数天后的某个清晨,正在同周公谈论最后一只蝴蝶的神雒,被粗暴地从床榻里扯了出来。
朦胧的睡眼悉开半条缝儿,神雒见到了此时此刻他最不愿意见到的人,不由脑袋一大:“你别是有什么大病吧?大早上的不睡觉你跑我房间里来?还有你是怎么进来的?”
一片死寂,没有人回答他。
刚刚苏醒的神雒觉察到空气中的变化,悉开眼帘抬头看去。
南宫问天依在门口,他的身影在房间的尺寸对比下显得有些渺小,头上的鸷羽应该刚好能擦过大门的横梁——如果他能站直的话。
和南宫问天相比,神雒缓缓站起的身形精干苗条,甚至可以说孱弱,一头乌黑的长发绕着他的肩膀泻下,这是最寻常的神武之人的发色。
神雒终于有时间端详起南宫问天来。
未到而立之年的他年轻得像刚刚束发的小伙子,但他的双眸尽是薄暮的烟蓝,眼神中透露出超越远超他年龄的智慧。他穿着沉重的铠甲,鲜艳的天蓝与静谧的褐木色房间格格不入,一根细绳系在腰带间,上面挂着一把金色的钥匙。
“他们快到了。”南宫问天没有理会神雒的质问,只是自顾自地说。
神雒下意识地回应道:“有多少?”
“九支大军。将近一万名士兵。”
点点头,神雒伸出舌头舔了舔一夜未饮水,显得有些干裂的嘴唇。“比我料想的多。”
南宫问天耸了耸肩,“他们迟早都会来。”
“一万人,大概二十艘的舰队,我没想到他们回来得这么快。”起身穿衣,神雒走到油灯未熄的桌前,指着地图上的一个点,斟酌许久后开口道,“这里是神武帝国的边境,也是南夏国的边境,即使我们同时出港,一只如此庞大的舰队要这么快追上我们,多少有些痴人说梦。”
南宫问天对神雒摇了摇头:“这才是理应发生的。天启城中有太多不老实的蛇鼠,南夏的舰队没有在我们刚刚出港的时候拦截,已经算是给武灼老爷子足够的面子了。”
他平静语调中的一丝责难味道在神雒微微卷起的舌头中间消散。毕竟,南宫问天说的没错。
他们不正是为了对抗这些蛇鼠才远航玉岛国的吗?
“从太阳王陨落的那一刻开始,我们进入了所谓人治的时代,至此之后,神武帝国和南夏国便开始了长达数百年的血战,时至今日仍然未有改变。

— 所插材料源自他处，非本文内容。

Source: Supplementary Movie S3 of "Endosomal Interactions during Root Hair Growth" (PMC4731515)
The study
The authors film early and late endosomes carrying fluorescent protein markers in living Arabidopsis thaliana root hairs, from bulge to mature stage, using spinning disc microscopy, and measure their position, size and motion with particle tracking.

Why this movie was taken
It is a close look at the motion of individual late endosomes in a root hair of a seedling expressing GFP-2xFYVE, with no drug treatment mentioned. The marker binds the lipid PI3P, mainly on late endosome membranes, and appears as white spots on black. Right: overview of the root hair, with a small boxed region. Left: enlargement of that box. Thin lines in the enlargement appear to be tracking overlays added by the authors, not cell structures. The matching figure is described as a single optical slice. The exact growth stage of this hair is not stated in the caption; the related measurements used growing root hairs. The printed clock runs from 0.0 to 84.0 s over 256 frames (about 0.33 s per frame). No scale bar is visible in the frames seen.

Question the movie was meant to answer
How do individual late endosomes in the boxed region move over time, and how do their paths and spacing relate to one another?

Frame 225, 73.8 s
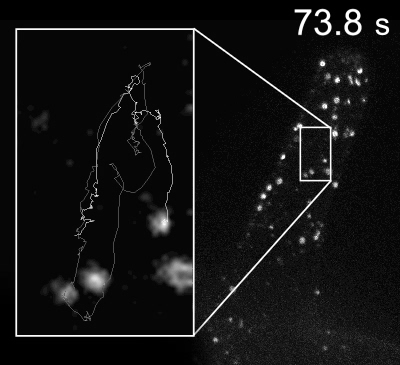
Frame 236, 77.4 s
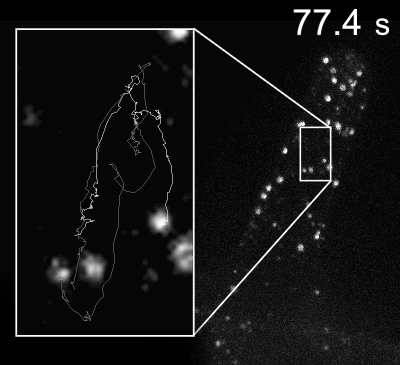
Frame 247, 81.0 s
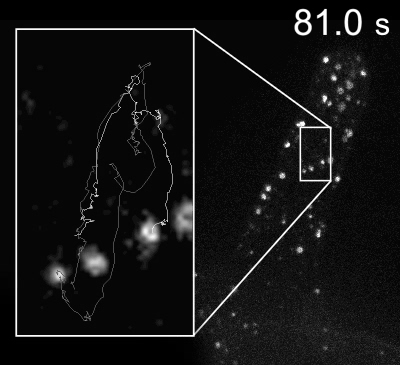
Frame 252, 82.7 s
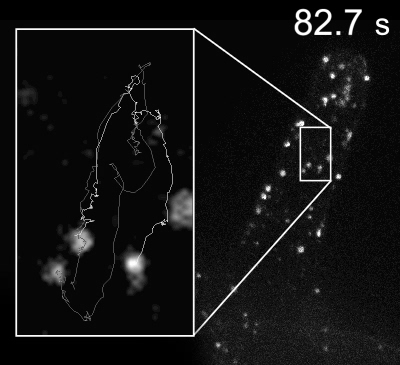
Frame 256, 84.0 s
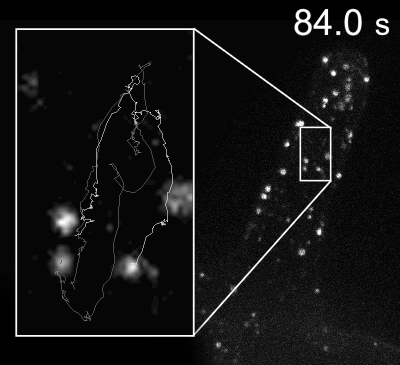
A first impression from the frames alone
A dim body approaches a stalled late endosome, and the two then move off baseward together. Seen: the dim 'tail' noted late on the former partner can be traced back. A faint spot lies well baseward of the stalled former partner at 76.8-77.4 s, edges tipward by 79.1 s and sits against it at 81.0 s. At 81.4-82.7 s the former partner leaves its stall and moves baseward with the dim signal beside or just ahead of it, and by 84.0 s the dim signal has swung to one side as a partly separate spot. So the companion apparently approached from the direction in which the pair then travelled, and reversed on contact. Inference: the companion could have brought engaged motors or an actin link to a stalled endosome, or both could have been caught by one new local stream. The later appearance of a separate spot argues against a tubule pulled from the endosome, but the signal is faint and its identity between sampled frames is uncertain.

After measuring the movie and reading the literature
Faint spot meets stalled endosome before it leaves
In one root hair, one faint endosome-marker spot was seen to come up to one nearly motionless endosome, which then moved off with faint signal at its side; but that endosome had already shifted before they met, and whether the meeting set it moving is untested.

First, what could not be settled. The claim that contact releases the endosome needs many stall exits with faint neighbours detected, and a perturbation of actin or myosin. The first was tried and is too insensitive: it detects bright arrivals but mostly misses faint ones, and it does not register this very event. The second cannot be run on these movies. Cause is therefore untested, and all that follows rests on one event in one root hair.

What is seen. The dim companion is real: in the unclipped overview it stands 6-14 standard deviations above other dark places in the box, and that place was empty earlier. It can be followed through frames 227-247. Its history goes back further than the first reader saw: at 72.5-74.1 s it is a lobe on the flank of the large late arrival, then stands free. Whether it is a small late endosome or a larger one out of focus cannot be told from one slice. The gap to the stalled endosome shrinks from about 3.2 to 1.3 um. Afterwards a faint signal well above the usual halo sits baseward of the endosome, turns smoothly to its side, and is partly separate at the end. The two are unresolved for frames 248-249, so sameness is a likely inference.

The order is mixed. The endosome first shifts at 78.7 s with the companion 2.4 um away, and pauses again. It creeps from 80.7 s, as contact is reached, and makes one fast step of 0.93 um at 81.4-81.7 s. Contact precedes the fast step but not the first departure. No dropped frame or stage shift explains that step.

What counted against my readings. I first took the event for a shared local flow, because another endosome started an opposite run in the same frames. Coincident nearby exits are no commoner than chance, 2 against 3.0 expected. The companion also did not share its neighbours' early drift. Against pure coincidence, S3 has slightly more new neighbours before exits than control (3 of 48 against 1.5%, p 0.04; 2 of 49, p 0.10), none of them this event. S2 shows no excess: 11 of 144 against 6.9%.

The nearest paper is the source itself, which reports approach and joint travel of late endosomes but plots the bright pair only to about 60 s. What is left as new is one faint companion near one stall exit. Chance encounter remains the default; a trigger is neither shown nor excluded.

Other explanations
1. Contact-triggered exit (D brings motors or an actin link). For: order of contact and fast step, joint baseward signal, D ahead of A at 250-252. Against: first shift before contact; no enrichment in S2, a test weak for faint bodies. About 18%.
2. A moves into D and carries or pushes it. For: A's centre at 249 (141,252) is nearly where D was at 247 (145,255). Against: D itself closed about two thirds of the gap between 239 and 246. About 14%.
3. A shared local stream catches both. For: both go baseward. Against: drift and coincident-exit tests above give no support. About 6%.
4. Two different faint objects, the second from 249-250. For: unresolved at 248-249, and another faint patch near (155,315) at 250-256 (z 2.5). Against: that patch stays separate to 256; tail direction turns smoothly. About 5%.
5. Tubule from A: against, D was separate from A for about 20 frames. About 1%.
6. Noise or display artefact: excluded for 227-246. About 1%.

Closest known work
Nearest, opened: PMC4731515, the source paper. Same: late endosomes approach, stay close, move together (dancing-endosomes). Left as new: one faint companion reaching a stalled endosome around the time it leaves; 1 event.
PMC13680970 (opened, passages): direct, hitchhiking and hydrodynamic models of plant organelle movement tested with motor boosters and anchors in tobacco leaf; population level, no contact-timed exits.
PMC3953408 (opened, passages): mitochondria reversing in Arabidopsis root hair subapex (19 turned on loops, 11 reversed on cables, 12 without visible bundle in 16 s); reversals are common, but partners were not reported in the passages read.
PMC4591342 and PMC9882315: abstracts only, streaming and hitchhiking.

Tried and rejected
Dim-blob linking without an intensity cut caught the drawn track lines. Unconstrained dim centroid was pulled by bright halos, replaced in a check. First calibration gave nan, redone. Shared-flow reading from my first draft rejected by the coincident-exit test and by D's own drift. Stall-exit test: by injection, 14, 22 and 47 of 163 exits flagged at amplitude 15, 25, 40 (uninjected 13; 45 of 61 eligible at 40), and it missed this very event, so its null says nothing firm about faint companions. Not run: the test in S5 and S6; S1 not opened.

”
神雒一边在南宫问天的协助下将铠甲披上身,一边收起地图,从古代历史的沉思中站了起来,“神武选择了神祇,南夏选择了地脉。然而神祇已经远去,地脉开始平息,神武帝国和南夏国的血战却愈演愈烈。三百年来,战火已经席卷人子所踏足的每一片土地。”
“看来你们和寻常凡人之间的区别,说到底也没多大。”南宫问天凝望着神雒躯体上斑驳嶙峋的伤痕,许久,才嗤笑着从牙缝里吐出这句话,“即使拥有太阳王的神祇血脉,你们依然也会受伤,也会死亡。”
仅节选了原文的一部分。